◆ **Brief**
A line counts if it contains the word "Cenp" at least once. State how many such lines the records contain, giving the number alone.

───── Records for this exercise

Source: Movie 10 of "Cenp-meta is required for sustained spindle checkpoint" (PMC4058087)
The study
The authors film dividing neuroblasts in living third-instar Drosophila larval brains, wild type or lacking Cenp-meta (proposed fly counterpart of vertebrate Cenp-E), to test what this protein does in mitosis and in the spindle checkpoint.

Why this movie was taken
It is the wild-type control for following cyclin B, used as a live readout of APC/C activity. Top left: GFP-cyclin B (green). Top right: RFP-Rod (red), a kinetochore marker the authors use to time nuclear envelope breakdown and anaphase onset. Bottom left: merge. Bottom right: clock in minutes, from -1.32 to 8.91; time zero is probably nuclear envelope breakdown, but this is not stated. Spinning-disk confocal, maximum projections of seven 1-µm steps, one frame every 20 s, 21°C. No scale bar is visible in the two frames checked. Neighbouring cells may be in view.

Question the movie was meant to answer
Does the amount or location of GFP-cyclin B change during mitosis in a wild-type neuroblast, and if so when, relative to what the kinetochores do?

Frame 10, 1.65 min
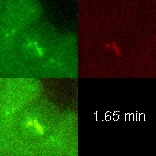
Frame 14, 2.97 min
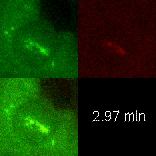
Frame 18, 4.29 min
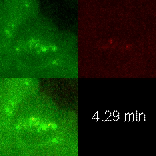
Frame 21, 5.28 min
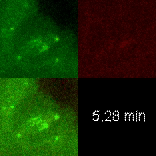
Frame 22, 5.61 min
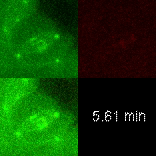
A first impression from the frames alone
The spindle turns in one direction by about 100 degrees, from parallel to perpendicular to the tissue edge, then nearly stops as cyclin B falls. Seen: the Rod/cyclin B band at 1.65-1.98 min lies roughly parallel to the tissue edge. It tilts by 2.97-3.30 min, its ends become the cyclin B poles, and the pole axis keeps turning the same way until about 6.6-6.9 min. At that point one pole faces the tissue edge and the other lies deep. If the early band marks the spindle axis, the total turn by eye is about 100 degrees, twice what the summary counted from visible poles alone. Neighbouring foci do not circle with it. The axis then changes little through 7.59 min. Established: larval neuroblast spindles usually form close to the polarity axis and need only modest correction. Inference: cortical dynein (Pins/Mud) may have corrected an initially misplaced spindle, arriving just before anaphase. The end of turning and the start of cyclin B loss may be linked or coincidental. Alternatives are whole-cell rotation or 3D tilt seen in projection.

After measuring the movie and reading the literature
A fly stem cell's spindle turns before dividing
In one normal fly brain stem cell, the two ends of the division machinery swung by about 60 degrees in the image (about 95 if an earlier band marks the same axis), and cyclin B had already begun to fall well before the turn ended.

Limits first: this is 1 of 1 wild-type cell with these markers, seen only as a projection, with no polarity or motor marker. The 3D angle, the cause and how common the turn is cannot be tested here.

The turn itself is seen. Both spindle poles carry cyclin B and can be followed from 3.96 min. Their axis swings steadily by 61° until 6.93 min, about 22° per minute. Rod, which streams along the spindle, follows the same axis and joins smoothly to the early kinetochore band, giving 90-98° in all. Relative to the dark edge the axis goes from roughly parallel to perpendicular. The first third depends on that band lying along the spindle, which Rod continuity supports but does not prove. Before 2 min the band moved the opposite way.

Pole separation grows and the poles appear late, so tilt into the plane is probably part of it. Tilt alone is not enough: if both poles stay in the 6 µm stack, the tracked part needs at least 47° of real turning.

The timing claim fails. Cyclin B begins to fall at about 5.45 min on my fit, about 4 min in the paper's curve. The turn slows at about 6.55 min, and the axis differs by another 8-12° in anaphase. One cell gives no evidence of a causal link.

The central cyclin B clusters turn only about 20° while the poles turn about 60°. This argues against in-plane rotation of the whole cell. It does not show that poles move around still chromosomes: a rigid 3D tumble with free depth fits 8 of 11 frames within 4°, though it misses three by 9-16°, and the widest mask lets the central axis drift too.

Other movies: 0 of 5 repeat the large turn, and only one is a fair test. That mutant cell turns slowly by 37°, mostly early, then drifts back. The other wild-type movies start late or show no reliable poles.

I found no mention in the source paper; Fig. 4A shows stills with differing axes, without comment. The nearest opened paper, PMC4113110, describes centrosomes pre-placed at opposite sides before mitosis; a large turn in a larval neuroblast would be atypical, but key papers on metaphase orientation could not be opened.

Verdict: the turn is real in this cell, the timing clause is not supported, and the dynein/Pins/Mud mechanism is untested. Original z-stacks of the authors' 11 wild-type cells would settle it.

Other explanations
1. Whole-cell or tissue rotation purely in the image plane (about 7%). For: round cell with no cortical mark. Against: central clusters turn about 20° where poles turn 60°, the edge is steady, and a neighbouring pair has the same axis in frames 17 and 26.

2. Rigid 3D tumble of the spindle or whole cell (about 35%; a spindle tumble is one form of the best explanation). For: a rigid model with free depth fits the poles and clusters within 4° in 8 of 11 frames. Against: misfits of 16, 13 and 9° in frames 17, 24 and 27, with cluster positions uncertain by a pixel or more. It is a flexible model, so the fit is weak support. Not excluded.

3. The early band is the chromosome array, not the spindle, so only about 60° is real (about 25%). For: the central cluster line keeps a similar slope from the early band to metaphase. Against: Rod rotates without a break into the pole axis, and the right end of the band in frames 15-16 lies where the right pole is in frame 17.

4. Wrong foci linked as poles (less than 5%). Against: smooth paths; Rod anaphase masses lie near the same axis.

5. The turn ends because cyclin B falls (less than 10%). Against: onset precedes the stop by 1.1-2.5 min. A delayed effect is not excluded.

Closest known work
Nearest opened: PMC4113110 (passages plus 12,000 characters), review. In larval and later embryonic neuroblasts one centrosome stays apical and the other settles basally before mitosis, except in the first embryonic cycle. Its references include Kaltschmidt 2000 (spindle rotation in embryonic neuroblasts) and Rebollo 2009 (alignment without rotation after the first cycle); titles seen, papers not opened. Same: cell type and question. What is left as new: one wild-type larval neuroblast with a 60-95° projected turn, and its timing against cyclin B loss.

PMC6138640 (passages): larval division axes across cycles; whole-neuroblast rotation not excluded. Differs: compares successive axes, not turning within a mitosis.

PMC3254608 (passages): Insc/Pins/Mud; cites Siller & Doe 2008 on metaphase spindle orientation in neuroblasts, not opened. That unopened work may already show such turning.

PMC4958339 (abstract opening only): wing disc spindle angles vary widely in prometaphase and metaphase. Different tissue.

PMC5839792 (abstract opening only): epithelial spindle dynamics linked to Wee1/Cdk1. Different system.

PMC3072095 could not be opened.

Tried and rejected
Green-band axis without masking poles: contaminated by neighbour foci after frame 20; replaced by circular masks and pole tracking. My first reading that the plate stands still was narrowed: it drifts about 20° and a rigid 3D tumble is not excluded. My first reading of Movie 11 as having no sustained turn was corrected to a slow 37° turn. The cyclin B fit uses display-scaled 8-bit data and one neighbour region, so it is approximate. Back-tracking poles before frame 17 was not trusted. Movie 4 and Movie 1 axes were unstable.

──────────

◆ **Solution to the exercise**
2